Do not stop after you confirm that a resource exists. Confirm that the resource tags also satisfy the policy.

Review Gateway Network Configuration

If the failed operation creates or updates a gateway, confirm that the gateway references the expected subnet and endpoint type.

Review the following request fields:

  • gateway.subnetId

  • gateway.endpointType

Verify the following network requirements:

  • The subnet exists.

  • The subnet is regional.

  • The subnet is in the expected compartment.

  • The endpoint type matches the intended public or private design.

  • The caller is authorized to use the subnet and related network resources.
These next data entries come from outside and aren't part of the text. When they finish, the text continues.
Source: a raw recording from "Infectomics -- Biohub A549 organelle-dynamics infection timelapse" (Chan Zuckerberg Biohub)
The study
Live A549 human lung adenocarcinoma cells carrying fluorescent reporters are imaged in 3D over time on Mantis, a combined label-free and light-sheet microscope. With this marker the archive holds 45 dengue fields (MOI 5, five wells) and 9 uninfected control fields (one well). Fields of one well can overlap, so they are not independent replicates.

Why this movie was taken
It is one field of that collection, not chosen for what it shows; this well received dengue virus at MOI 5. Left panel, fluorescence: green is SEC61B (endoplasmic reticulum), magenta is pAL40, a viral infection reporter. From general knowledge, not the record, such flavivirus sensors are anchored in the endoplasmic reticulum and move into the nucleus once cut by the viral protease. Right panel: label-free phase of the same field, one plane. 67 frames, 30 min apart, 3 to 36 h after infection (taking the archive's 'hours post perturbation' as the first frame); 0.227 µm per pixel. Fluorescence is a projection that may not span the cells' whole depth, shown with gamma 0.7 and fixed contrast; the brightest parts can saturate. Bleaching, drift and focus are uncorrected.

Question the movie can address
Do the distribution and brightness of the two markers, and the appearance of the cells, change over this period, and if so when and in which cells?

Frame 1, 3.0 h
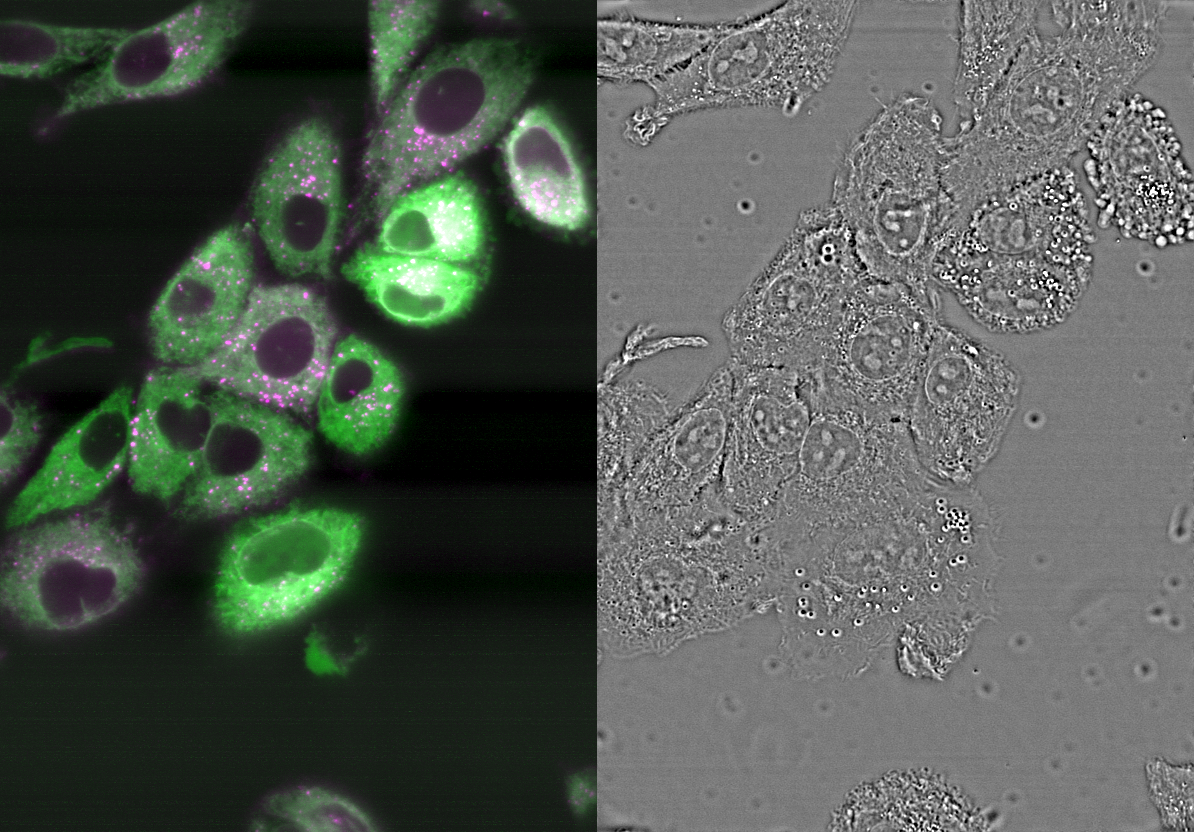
These A549 lung carcinoma cells are meeting dengue virus, which does its work on the endoplasmic reticulum (ER). SEC61B, a subunit of the channel that feeds new proteins into the ER, marks that membrane. From other work, dengue enters by endocytosis, its RNA is translated at the ER into one polyprotein, and the viral protease NS2B-3 cuts this on the cytosolic face, before replication remodels ER membranes. pAL40 should expose that step: intact sensor stays on the ER, and cleaved sensor moves into the nucleus.

At 3 h no cell shows clear nuclear accumulation of pAL40. Nuclei are darker than the cytoplasm, where the sensor forms a diffuse haze plus bright puncta, probably sensor held in lysosomes or aggregates. This fits too little protease so early, though it cannot show which cells have taken up virus. SEC61B fills the cytoplasm and outlines several nuclei, with expression varying widely between cells, so each cell must be compared with itself.

Most cells are flat, attached and have distinct nucleoli in phase. A few, including a rounded, strongly SEC61B-positive pair, are packed with refractile droplets or vacuoles; stress or lipid storage that predates infection is more likely than a viral effect this soon.

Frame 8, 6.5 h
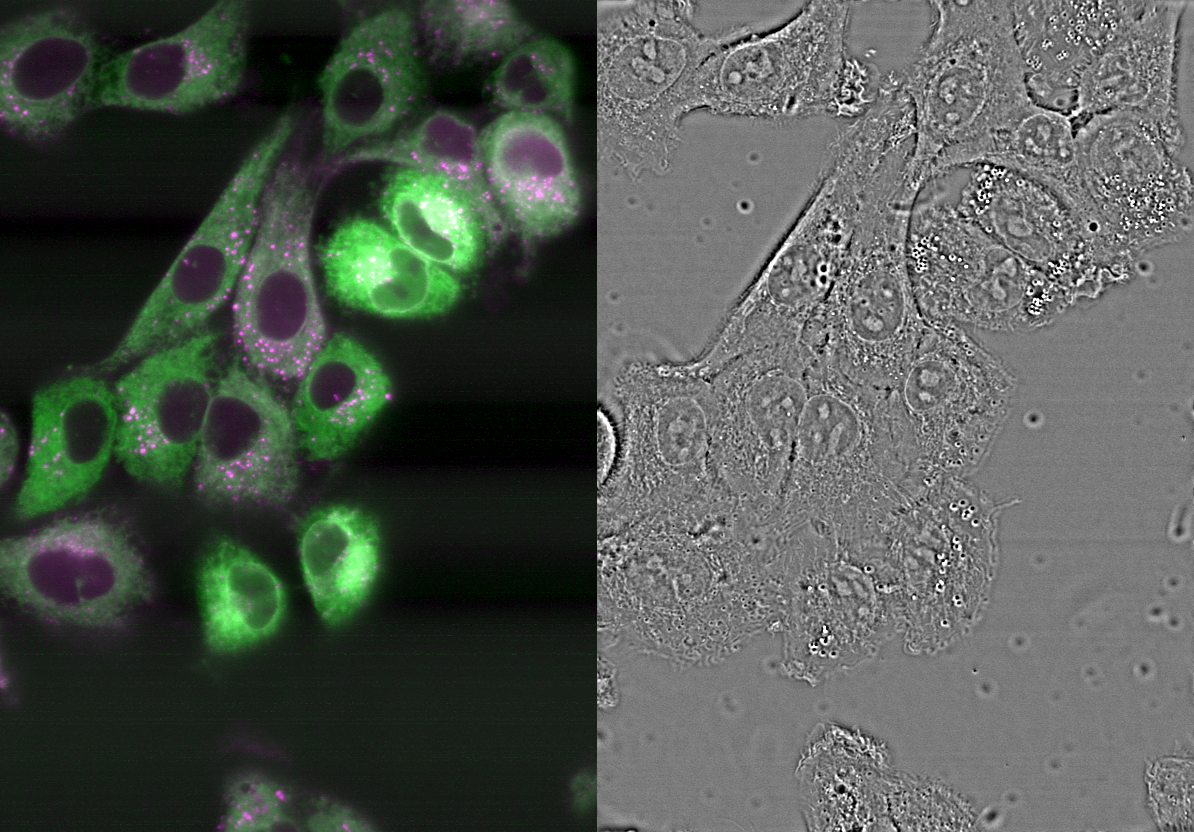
The cells are still cycling and moving normally, with no clear sign of viral protease activity. The large, strongly SEC61B-positive cell at the lower edge of the group stays flat through 5.0 h. At 5.5 h it is in mitosis: it is rounded on retraction fibres, with ER excluded from the central chromosome region. By 6.0 h it has become two daughters, which respread by 6.5 h with SEC61B-lined nuclei and a share of the droplets each. A second cell near the top rounds and divides over the same period. If either took up virus, it has not blocked mitosis by this time.

pAL40 remains cytoplasmic and punctate. The faint nuclear haze, most noticeable in the droplet-rich cell at upper right, was there at 3 h and could be out-of-focus signal.

The droplet-filled pair has flattened and kept its droplets, which argues against progressive injury; they may be recently divided sisters. Two neighbours stretch into long, thin shapes, consistent with migration.

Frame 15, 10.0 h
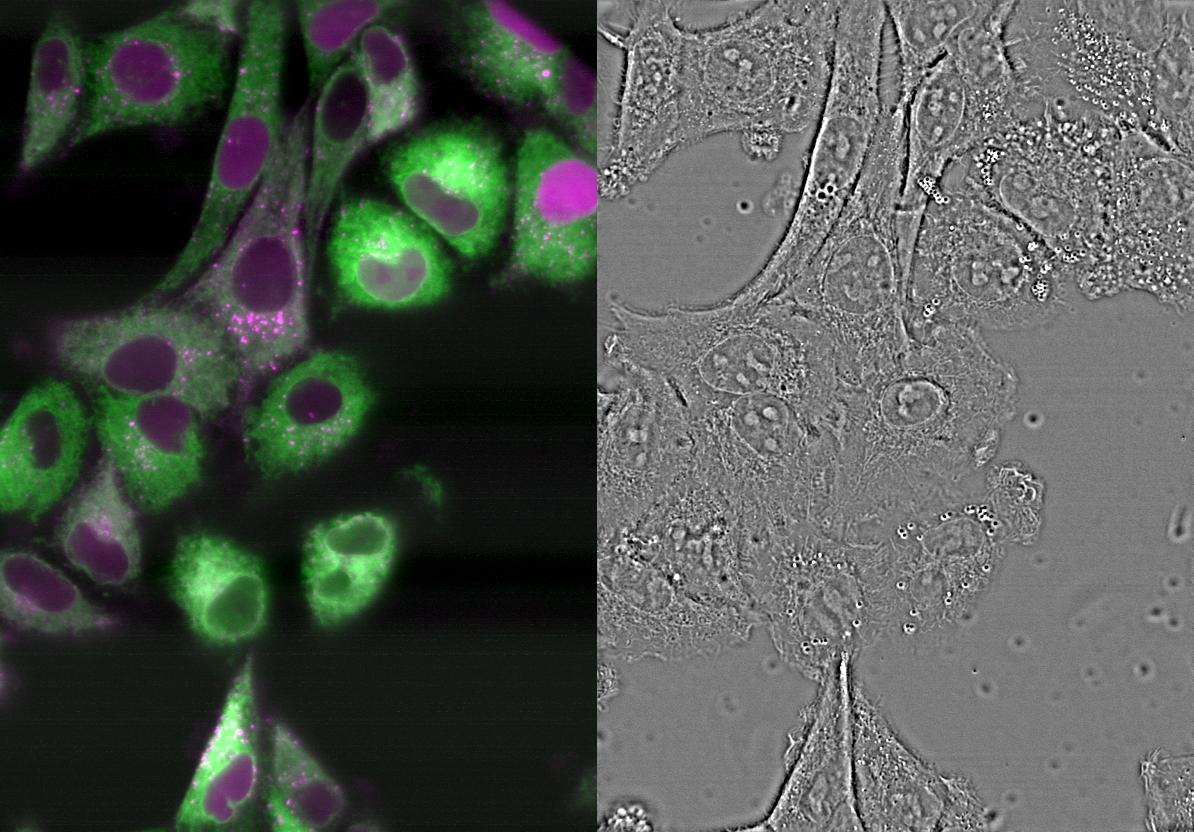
Viral protease now appears active in at least two cells. The droplet-rich cell at upper right holds a low, flat nuclear pAL40 signal through 5.5 h, so that early haze was background. The signal then climbs from about 6.5 h, overtakes the cytoplasm by 8.0 h and by 10.0 h is about three times its 5.5 h level. Over the same hours its diffuse cytoplasmic pAL40 falls to well under half while SEC61B falls much less, so sensor has probably been cut from the ER and imported, rather than simply made in greater amount. This timing matches the roughly 8 h onset reported for a similar dengue sensor in another cell line [PMC9640912].

A cell at the field's upper edge follows, about doubling its nuclear signal between 7.5 and 10.0 h, and the long migrating cell gains more weakly. The puncta-rich cell beside the long one keeps a dim nucleus, so response is asynchronous, perhaps reflecting virus dose or entry time.

Proliferation continues: a cell at lower left is rounded around dark chromosomes at 8.5 h and is two daughters by 9.0 h. One daughter of the earlier mitosis has a lobed, SEC61B-lined nucleus, possibly from imperfect chromosome segregation. The ER shows no obvious collapse.

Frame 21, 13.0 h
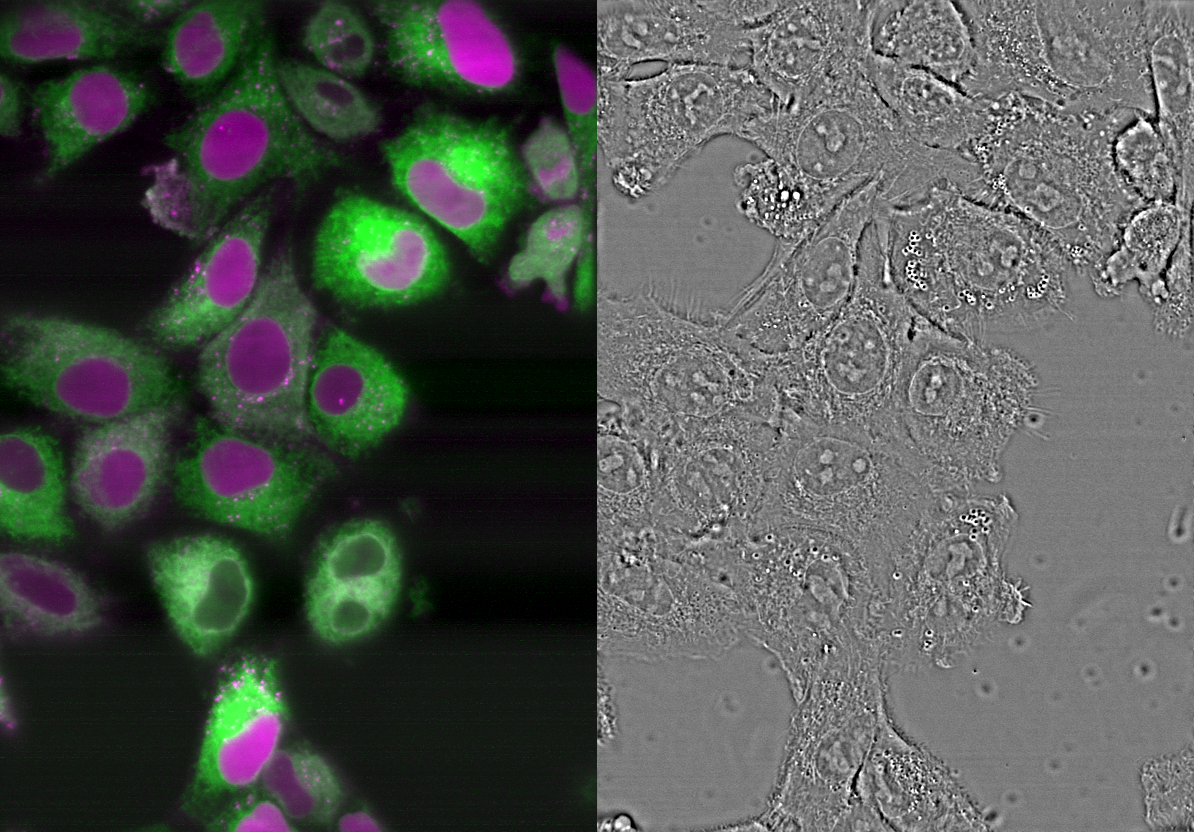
PAL40 is now moving into the nuclei of most cells. The puncta-rich cell that lagged at 10 h gains gradually, while its puncta thin out and its cytoplasmic haze drops. The long migrating cell keeps gaining as it shortens and spreads, and a lower-edge cell reaches strong filling. This fits viral protease accumulating in cell after cell, as expected at MOI 5. Sensor-filled nuclei cover about 19% of the cell area here, against 2-6% counted the same way in three uninfected fields at this hour, where nuclei stay dark, so infection-independent sensor turnover cannot explain the rise. The two droplet-bearing sisters of the early mitosis keep dark nuclei despite apparent cytoplasmic sensor, so the response is not yet universal.

Nuclear sensor does not preclude division. A pAL40-positive cell rounds at 11.5 h, and its daughters have refilled nuclei by 12 h. A strongly positive cell beside the SEC61B-bright pair disperses its sensor at 12.5 h, then splits, consistent with nuclear envelope breakdown releasing soluble, import-competent sensor. Another cell divides near the top. SEC61B shows no clear collapse.

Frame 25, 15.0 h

Validate the Request Context

For an existing gateway, get the gateway details directly:

oci api-gateway gateway get --gateway-id <gateway_ocid>

Use the response to verify the following values:

  • The gateway exists.

  • The gateway is in the expected compartment.

  • The gateway uses the intended subnet.
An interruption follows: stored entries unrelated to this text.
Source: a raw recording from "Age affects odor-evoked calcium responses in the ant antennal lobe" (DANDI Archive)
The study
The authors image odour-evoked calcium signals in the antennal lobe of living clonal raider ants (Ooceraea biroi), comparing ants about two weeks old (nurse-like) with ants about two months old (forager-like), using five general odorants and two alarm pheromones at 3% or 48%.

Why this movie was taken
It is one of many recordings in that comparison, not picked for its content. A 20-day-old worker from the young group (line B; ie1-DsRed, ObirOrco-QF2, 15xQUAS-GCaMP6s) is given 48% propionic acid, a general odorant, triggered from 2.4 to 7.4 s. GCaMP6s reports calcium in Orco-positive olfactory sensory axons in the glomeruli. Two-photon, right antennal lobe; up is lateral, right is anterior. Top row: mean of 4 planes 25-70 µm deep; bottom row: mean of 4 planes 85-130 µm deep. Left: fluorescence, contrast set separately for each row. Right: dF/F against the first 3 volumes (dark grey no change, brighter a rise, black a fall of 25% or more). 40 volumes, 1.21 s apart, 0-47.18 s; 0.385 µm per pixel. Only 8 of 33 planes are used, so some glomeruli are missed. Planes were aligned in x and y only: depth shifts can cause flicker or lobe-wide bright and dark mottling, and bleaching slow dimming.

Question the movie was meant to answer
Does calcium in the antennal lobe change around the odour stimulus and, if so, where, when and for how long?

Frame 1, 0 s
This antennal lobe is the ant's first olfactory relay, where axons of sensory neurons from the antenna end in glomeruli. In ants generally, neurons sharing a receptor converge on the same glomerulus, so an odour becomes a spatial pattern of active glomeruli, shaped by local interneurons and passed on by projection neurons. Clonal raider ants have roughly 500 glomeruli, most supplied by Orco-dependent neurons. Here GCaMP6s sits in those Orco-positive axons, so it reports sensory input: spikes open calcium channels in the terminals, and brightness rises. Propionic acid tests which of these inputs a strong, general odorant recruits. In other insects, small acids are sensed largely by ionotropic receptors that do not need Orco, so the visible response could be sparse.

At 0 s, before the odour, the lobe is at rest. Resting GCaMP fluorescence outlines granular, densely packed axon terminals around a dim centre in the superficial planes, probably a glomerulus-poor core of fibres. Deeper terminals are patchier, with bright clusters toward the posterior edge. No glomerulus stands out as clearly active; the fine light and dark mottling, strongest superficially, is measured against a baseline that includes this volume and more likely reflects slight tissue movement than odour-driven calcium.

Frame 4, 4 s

  • The gateway uses the expected endpoint type.

If the failed operation creates a deployment, verify that the request targets the intended gateway and compartment.

Fix Policy and Resource Access

Apply the fix that matches the failed authorization or resource-access check.
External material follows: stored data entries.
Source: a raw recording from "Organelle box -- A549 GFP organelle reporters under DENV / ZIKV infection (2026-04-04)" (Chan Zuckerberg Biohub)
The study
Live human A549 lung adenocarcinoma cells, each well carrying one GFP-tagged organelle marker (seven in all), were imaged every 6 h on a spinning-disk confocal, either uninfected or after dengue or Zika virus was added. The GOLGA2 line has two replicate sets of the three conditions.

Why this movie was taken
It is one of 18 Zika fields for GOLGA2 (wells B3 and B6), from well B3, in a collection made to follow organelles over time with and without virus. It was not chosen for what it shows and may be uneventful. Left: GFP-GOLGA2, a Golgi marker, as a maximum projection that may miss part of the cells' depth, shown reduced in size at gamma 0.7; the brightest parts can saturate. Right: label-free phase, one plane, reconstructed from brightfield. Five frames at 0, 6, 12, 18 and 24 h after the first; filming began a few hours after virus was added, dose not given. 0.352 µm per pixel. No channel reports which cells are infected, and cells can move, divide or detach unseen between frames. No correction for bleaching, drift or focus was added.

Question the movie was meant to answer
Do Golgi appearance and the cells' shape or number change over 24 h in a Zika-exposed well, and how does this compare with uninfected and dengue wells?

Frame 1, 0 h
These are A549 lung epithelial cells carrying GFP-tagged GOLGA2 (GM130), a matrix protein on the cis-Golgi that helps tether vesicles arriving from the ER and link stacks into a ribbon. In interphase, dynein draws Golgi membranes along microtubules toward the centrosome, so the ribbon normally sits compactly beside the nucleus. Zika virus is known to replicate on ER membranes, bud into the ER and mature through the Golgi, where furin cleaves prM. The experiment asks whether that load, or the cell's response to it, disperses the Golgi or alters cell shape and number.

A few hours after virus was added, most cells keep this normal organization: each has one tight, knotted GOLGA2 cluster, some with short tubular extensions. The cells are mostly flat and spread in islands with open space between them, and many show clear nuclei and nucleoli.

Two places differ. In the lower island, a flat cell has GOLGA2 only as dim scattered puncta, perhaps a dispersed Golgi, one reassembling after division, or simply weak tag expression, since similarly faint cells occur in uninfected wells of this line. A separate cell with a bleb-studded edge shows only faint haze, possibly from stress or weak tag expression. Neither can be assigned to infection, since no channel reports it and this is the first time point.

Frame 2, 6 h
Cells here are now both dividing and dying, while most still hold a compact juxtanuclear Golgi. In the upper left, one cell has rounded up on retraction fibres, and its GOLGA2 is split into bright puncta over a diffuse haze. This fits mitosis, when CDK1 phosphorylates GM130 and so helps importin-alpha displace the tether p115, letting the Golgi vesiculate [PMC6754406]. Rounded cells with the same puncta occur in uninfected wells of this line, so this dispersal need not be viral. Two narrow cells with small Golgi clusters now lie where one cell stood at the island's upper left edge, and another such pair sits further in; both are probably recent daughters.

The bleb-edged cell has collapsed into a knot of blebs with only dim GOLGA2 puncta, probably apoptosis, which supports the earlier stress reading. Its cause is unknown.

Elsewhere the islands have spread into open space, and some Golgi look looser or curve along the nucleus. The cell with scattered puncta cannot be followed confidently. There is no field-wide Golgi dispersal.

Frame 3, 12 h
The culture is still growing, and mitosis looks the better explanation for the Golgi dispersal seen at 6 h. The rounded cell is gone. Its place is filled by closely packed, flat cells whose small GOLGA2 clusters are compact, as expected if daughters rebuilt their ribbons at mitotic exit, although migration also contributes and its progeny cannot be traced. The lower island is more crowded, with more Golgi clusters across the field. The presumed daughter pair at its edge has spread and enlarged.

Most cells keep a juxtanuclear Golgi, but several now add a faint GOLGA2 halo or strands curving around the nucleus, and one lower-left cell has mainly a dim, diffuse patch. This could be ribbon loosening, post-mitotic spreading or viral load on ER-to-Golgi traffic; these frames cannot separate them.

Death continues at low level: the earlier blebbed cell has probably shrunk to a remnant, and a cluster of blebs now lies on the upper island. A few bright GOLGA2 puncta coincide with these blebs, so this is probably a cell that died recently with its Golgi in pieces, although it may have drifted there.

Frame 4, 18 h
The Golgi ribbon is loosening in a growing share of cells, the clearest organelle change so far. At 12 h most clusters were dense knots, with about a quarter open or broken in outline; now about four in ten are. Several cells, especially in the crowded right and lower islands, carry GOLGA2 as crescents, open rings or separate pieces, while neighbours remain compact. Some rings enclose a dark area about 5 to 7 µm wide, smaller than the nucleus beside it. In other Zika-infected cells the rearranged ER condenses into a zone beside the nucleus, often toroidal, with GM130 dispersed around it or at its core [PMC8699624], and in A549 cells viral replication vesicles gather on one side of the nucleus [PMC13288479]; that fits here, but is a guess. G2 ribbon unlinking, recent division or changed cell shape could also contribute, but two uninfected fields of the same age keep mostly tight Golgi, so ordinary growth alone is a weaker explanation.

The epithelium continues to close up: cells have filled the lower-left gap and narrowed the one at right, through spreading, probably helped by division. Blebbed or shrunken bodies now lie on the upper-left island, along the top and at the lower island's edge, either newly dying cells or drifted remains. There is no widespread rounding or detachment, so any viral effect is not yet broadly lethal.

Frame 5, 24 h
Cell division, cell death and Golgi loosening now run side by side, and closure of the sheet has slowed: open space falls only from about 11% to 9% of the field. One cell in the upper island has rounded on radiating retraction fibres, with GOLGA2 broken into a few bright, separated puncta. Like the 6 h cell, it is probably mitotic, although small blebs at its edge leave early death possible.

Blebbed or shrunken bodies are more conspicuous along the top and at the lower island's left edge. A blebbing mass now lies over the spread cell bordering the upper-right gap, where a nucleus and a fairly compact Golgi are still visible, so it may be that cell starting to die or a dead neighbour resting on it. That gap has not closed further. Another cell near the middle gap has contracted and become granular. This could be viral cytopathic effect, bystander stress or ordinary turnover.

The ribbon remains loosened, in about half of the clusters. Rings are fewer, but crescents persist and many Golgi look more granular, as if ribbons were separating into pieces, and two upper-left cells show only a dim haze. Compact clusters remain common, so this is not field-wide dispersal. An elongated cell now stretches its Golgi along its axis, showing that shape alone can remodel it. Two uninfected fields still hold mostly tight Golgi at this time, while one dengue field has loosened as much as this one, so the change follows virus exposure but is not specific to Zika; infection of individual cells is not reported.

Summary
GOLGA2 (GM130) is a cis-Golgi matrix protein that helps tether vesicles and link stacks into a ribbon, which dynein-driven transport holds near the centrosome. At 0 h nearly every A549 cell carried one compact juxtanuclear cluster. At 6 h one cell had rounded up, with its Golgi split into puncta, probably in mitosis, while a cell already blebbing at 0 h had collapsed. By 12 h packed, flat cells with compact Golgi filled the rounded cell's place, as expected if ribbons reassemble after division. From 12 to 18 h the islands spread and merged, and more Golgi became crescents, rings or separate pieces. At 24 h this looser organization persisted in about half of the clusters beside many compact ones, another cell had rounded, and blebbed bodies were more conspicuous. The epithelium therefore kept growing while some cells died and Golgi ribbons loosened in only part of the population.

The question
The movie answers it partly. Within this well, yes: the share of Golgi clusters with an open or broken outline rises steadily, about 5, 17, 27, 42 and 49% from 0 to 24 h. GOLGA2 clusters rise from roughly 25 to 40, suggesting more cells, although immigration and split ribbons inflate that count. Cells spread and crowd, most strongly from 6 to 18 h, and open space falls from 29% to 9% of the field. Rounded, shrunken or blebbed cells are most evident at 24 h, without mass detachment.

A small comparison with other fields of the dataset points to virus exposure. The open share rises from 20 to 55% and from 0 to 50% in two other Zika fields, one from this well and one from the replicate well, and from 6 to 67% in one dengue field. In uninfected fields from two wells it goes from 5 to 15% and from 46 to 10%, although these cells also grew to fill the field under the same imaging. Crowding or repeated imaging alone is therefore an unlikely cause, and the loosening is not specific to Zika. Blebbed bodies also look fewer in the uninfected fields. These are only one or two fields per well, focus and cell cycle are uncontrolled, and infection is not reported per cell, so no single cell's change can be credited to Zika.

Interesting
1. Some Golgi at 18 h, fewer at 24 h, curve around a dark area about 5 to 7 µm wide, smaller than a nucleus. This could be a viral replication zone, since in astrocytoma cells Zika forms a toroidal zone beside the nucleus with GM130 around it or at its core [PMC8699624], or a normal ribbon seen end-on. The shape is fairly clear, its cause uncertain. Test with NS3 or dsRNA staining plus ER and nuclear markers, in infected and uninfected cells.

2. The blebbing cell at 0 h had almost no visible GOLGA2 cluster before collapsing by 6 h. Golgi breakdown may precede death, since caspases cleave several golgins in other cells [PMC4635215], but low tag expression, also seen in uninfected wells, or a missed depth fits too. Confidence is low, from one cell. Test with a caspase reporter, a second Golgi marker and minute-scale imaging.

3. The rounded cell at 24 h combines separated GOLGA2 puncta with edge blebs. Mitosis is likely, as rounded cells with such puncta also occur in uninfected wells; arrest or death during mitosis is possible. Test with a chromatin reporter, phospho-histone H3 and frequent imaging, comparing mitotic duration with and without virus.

Use the following fixes as a guide:

  • Add or correct manage api-gateway-family if the caller lacks API Gateway resource permissions.

  • Add or correct manage virtual-network-family if the caller lacks subnet or network permissions.

  • Add or correct use functions-family if the deployment uses Functions.

  • Add or correct manage certificate-associations if the gateway uses certificate associations.

  • Add or correct manage certificate-authority-family if the gateway uses custom CAs or CA bundles.

  • Create or correct the gateway dynamic group and read secret-bundles policy if the gateway must read secrets.

  • Correct the compartment scope if a resource is outside the allowed compartment.

  • Correct the tag values or the IAM condition if tag-based authorization fails.

  • Correct any incorrect OCID in the request.

Common Root-Cause Checklist

Before retrying the request, confirm all of the following:

  • The caller can manage API Gateway resources.

  • The caller can manage network resources.

  • The caller has the feature-specific policy required by the request.

  • Any gateway dynamic group has the secret access it needs.

  • All referenced resources exist.

  • All referenced resources are in the expected compartments.

  • All tag-based conditions match.

  • The request uses the correct OCIDs.

Verify the Resolution

After you correct IAM policies, tag conditions, or related-resource access, retry the same gateway or deployment operation.

Verify the following results:

  • The operation no longer returns NotAuthorizedOrNotFound or RelatedResourceNotAuthorizedOrNotFound.

  • The gateway or deployment enters the expected lifecycle state.

  • The request no longer fails during authorization or related-resource validation.